Hal senada juga diutarakan Iqbal Alan Abdullah, Ketua Umum Indonesia Congress and Convention Association (INCCA). Ia kemudian mencontohkan Singapura yang berani membawa Formula 1 ke negaranya.
“Mereka berani bayar mahal karena turunan ekonominya bagus. Hotel penuh, maskapai penuh, promosinya juga bagus untuk kota. Jadi penting pemda untuk aktif membawa event internasional ke Jakarta,” katanya.
Selain memfasilitasi bidding, Pemda selayaknya juga memberikan insentif kepada pelaku yang berhasil membawa acaranya ke Jakarta. Rupa insentif itu dapat dicontoh dari insentif yang diberikan pemerintah kota di negara lain yang memberikan souvenir, dana segar, hingga keringan pajak.

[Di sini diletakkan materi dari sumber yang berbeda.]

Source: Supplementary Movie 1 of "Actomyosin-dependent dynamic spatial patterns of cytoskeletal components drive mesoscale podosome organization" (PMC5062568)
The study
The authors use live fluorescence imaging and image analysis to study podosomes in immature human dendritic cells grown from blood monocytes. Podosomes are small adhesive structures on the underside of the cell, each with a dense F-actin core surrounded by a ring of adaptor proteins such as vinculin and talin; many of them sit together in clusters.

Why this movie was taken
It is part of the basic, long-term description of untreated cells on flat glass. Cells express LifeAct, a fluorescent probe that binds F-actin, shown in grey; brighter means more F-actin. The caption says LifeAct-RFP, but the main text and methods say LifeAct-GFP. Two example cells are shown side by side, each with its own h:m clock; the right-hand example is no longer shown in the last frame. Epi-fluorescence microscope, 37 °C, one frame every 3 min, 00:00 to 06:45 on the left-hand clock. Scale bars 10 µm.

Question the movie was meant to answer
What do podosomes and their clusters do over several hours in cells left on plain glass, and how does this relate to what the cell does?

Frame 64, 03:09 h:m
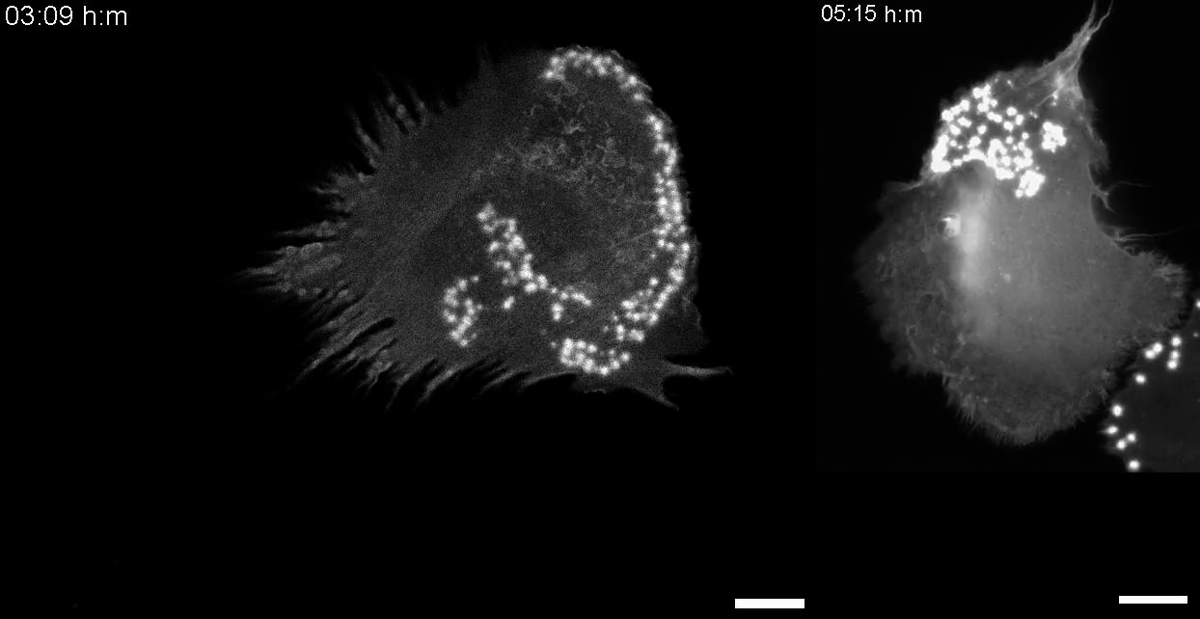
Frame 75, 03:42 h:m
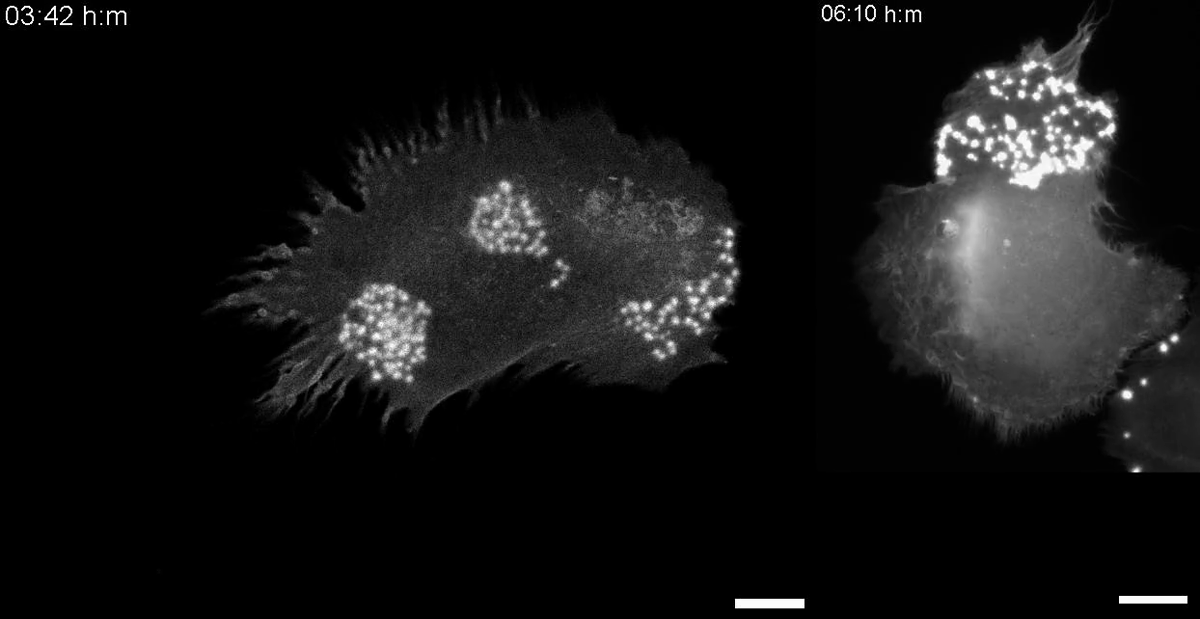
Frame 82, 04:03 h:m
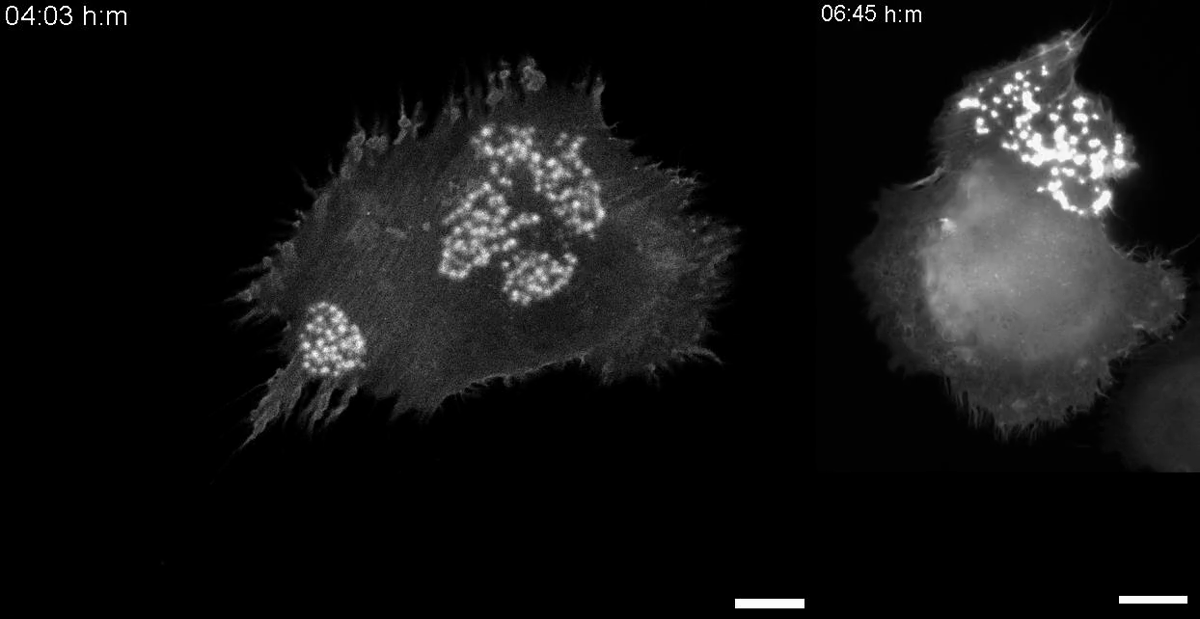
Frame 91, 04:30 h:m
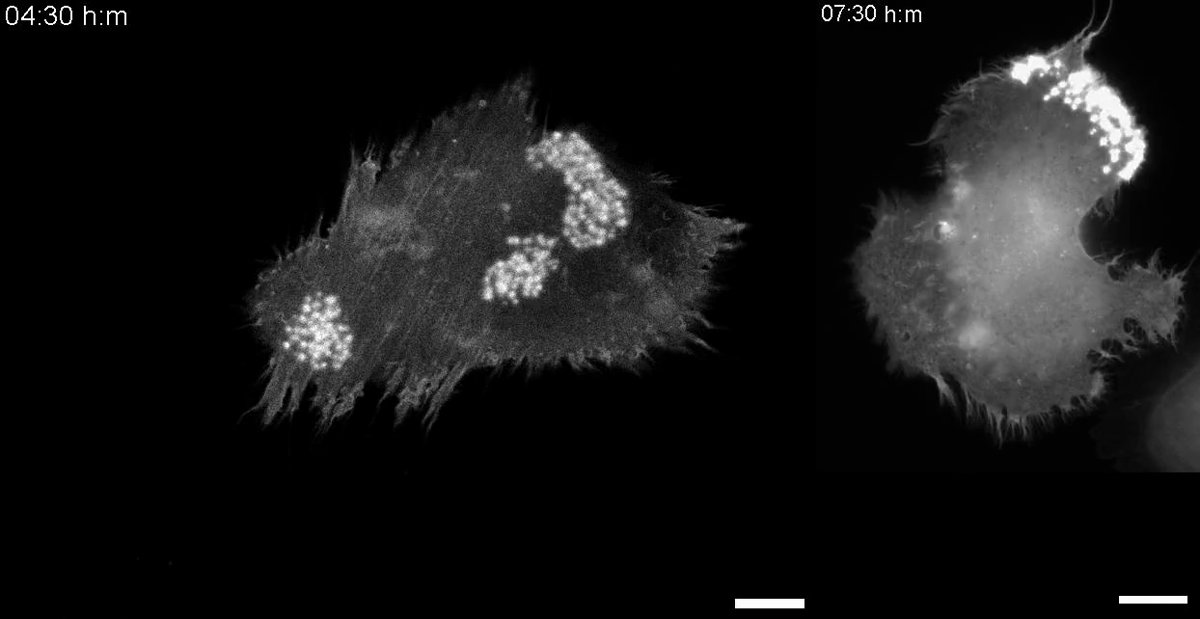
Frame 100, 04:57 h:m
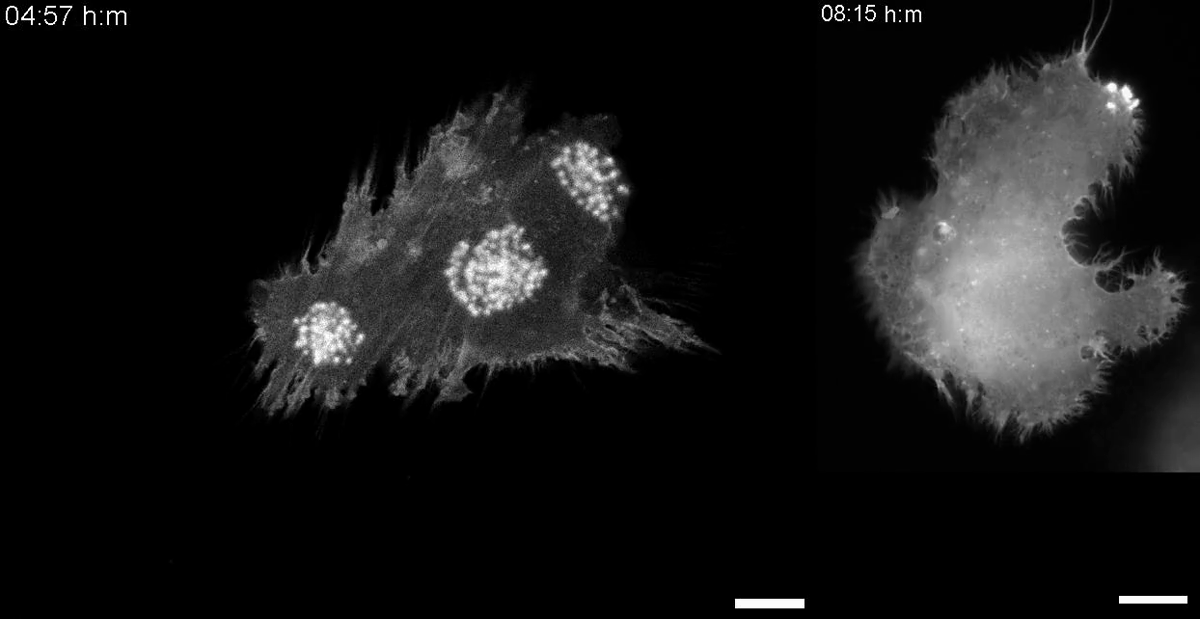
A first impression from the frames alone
The cell switches from marginal arcs with ruffle-like folds to compact interior rosettes with spiky edges and straight bundles. Frames: from about frame 24 to 74 many podosomes form thin bands behind smooth lobed margins, with short curved F-actin structures behind them. Between frames 75 and 78 the marginal group goes, a round body cluster enlarges and the lateral edge becomes spiky. By frames 82-89 oblique straight bundles cross the body around compact clusters, and long single-row arcs do not return in the displayed frames. Inference: this looks like a coordinated change of cytoskeletal regime, for example from Rac/Arp2/3-dominated protrusion to RhoA/myosin-dominated tension, not just relocation of one cluster. The earlier notes report the individual changes but not a joint switch.

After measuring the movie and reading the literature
Actin layout changes in overlapping steps, one cell
In one filmed dendritic cell, rows of adhesive actin dots along the edge regrouped into compact clusters and straight actin bundles followed about 15 minutes later, but some features changed much earlier and they later came apart, so a single cell-wide switch is not shown.

The cause proposed, a change from Rac-like to RhoA-like activity, cannot be tested here: there is no sensor, no myosin marker and no inhibitor in this movie. What follows is one event in one cell.

For nearly four hours this dendritic cell pushes out broad lobes edged with a thin band of podosomes and often filled with short curved actin structures. At frames 74-77 the last band, on the right, disappears while a round cluster grows in the body. Podosome groups become compact in a step at frame 75 (range 74-77). The remaining curved structures fade at 74 and are gone by about 78. The right margin becomes spiky at 78, parallel oblique bundles rise at about 80, above a shuffled-pixel control, and area falls from about 83-85. Podosome width shows no step at the change, so focus is not the cause.

Four steps within 18 minutes favour the first reader. Other measurements do not. The larger fall in curved structures is at frame 59, and they dip earlier while the arcs continue. Spikes rise on the left by 56 and at the top by about 70, and the right margin had been as spiky in frames 43-53. Aligned actin is present with the arcs in frames 43-50. Compact clusters without clear bundles open the film and return after frame 111, when the bundles fade. Distance of cores from the edge has no clear step. The features can therefore be combined in different ways, although this does not exclude a shared signal at 74-80.

The best reading is that the cell lost its last wide protrusion, took a new axis and shrank, with podosomes, edge and bundles following in overlapping steps. The order is measured; the cause is inferred.

The transition is in 1 of 2 cells of this movie and 0 of 7 cells in four others, which are short, drug-treated, labelled for vinculin or on scratched glass. The end state alone is in 2 of those 7.

The paper plots this cell only while the arcs form and otherwise speaks of rearrangements. Podosomes behind protruding edges are known, as is their loss through RhoA. What is left as new is the timed order in one untreated cell. Measuring cluster shape and bundle alignment in the authors' more than 10 cells would show whether it repeats.

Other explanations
1. One whole-cell change of regime (Rac-like to Rho-like), about 25%. For: steps at 74, 75, 78 and 80 and lasting shrinkage afterwards. Against: major curved-structure fall at 59, left spikes by 56, aligned actin with arcs at 43-50, compact clusters without bundles at 1-12 and after 111. These show that the parts can be separated; they do not exclude a signal at 74-80.

2. Local relocation of one cluster with unrelated changes elsewhere, about 10%. For: wide spread of the earlier times. Against: four changes within 18 min in the same cell.

3. Focus, brightness or light damage, about 5%. For: brightness rises and the cell shrinks late; the right cell also loses podosomes late. Against: no core-width step at the change, and brightness rises after it. There is no unexposed control, so light stress in the late shrinkage is not excluded.

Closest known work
Nearest: PMC5062568 (source, opened): same cell and movie; arc formation plotted, later regrouping and bundles not.

PMC3037472 (opened, by keyword): myeloid podosomes form behind the extending edge and disassemble at the back of the cluster. Same: marginal podosomes follow protrusion. Differs: no timed collapse into compact clusters with bundles.

PMC7907432 (opened, by keyword): PGE2 dissolves dendritic-cell podosomes by cAMP-PKA-RhoA, citing van Helden 2008 (not opened). Differs: drug-induced, and podosomes are lost.

PMC13297140 (opened, by keyword): podosome and focal adhesion/stress fibre balance in mouse dendritic cells by drug and time point; passages read show no spontaneous change followed in one cell.

PMC3609734 (opened, by keyword): podosome clusters at the leading edge of mouse dendritic cells; no such transition in the passages read.

PMC5765046 (rosette fission) and PMC3457939 (osteoclast belts): openings of abstracts only.

Left as new: the timed order in one untreated cell.

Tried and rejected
- My first reading, that curved structures had mostly ended by frame 59, was too strong: they are clear by eye in frames 62-72 and fall again at 74.
- My first date for shrinkage, frame 89, was a step-fit value; area already falls from about 83-85.
- Late rise in curved fraction comes from bright fibres in a dark hole of the body (frames 114-136) and was not read as ruffles returning.
- Pooled edge-spike index and solidity: spikes trade places between margins, and solidity jumps near frame 44 as the thin tail leaves the mask. Sectors used instead.
- Distance to edge as the marker: step too weak.
- Brightness or pixel noise as the source of alignment: not supported.
- A check gave no output and was rerun as a check.

Menurut Salman Dianda Anwar, Ketua Jakarta Tourims Forum (JTF), Pemda diharapkan dapat memberikan kebijakan yang berpihak pada industri. “Selain memberikan insentif berupa keringan pajak dan membantu promosi, pemerintah juga diharapkan dapat memberikan kemudahan untuk menggunakan sarana prasarana milik Pemda,” katanya.
Impian Jakarta untuk menjadi kutub MICE dunia untuk mendatangkan lebih banyak wisman bukan tanpa alasan. Berdasarkan data World Bank 2018, sektor pariwisata berkontribusi 10,40 persen terhadap PDB nasional, tertinggi di kawasan ASEAN.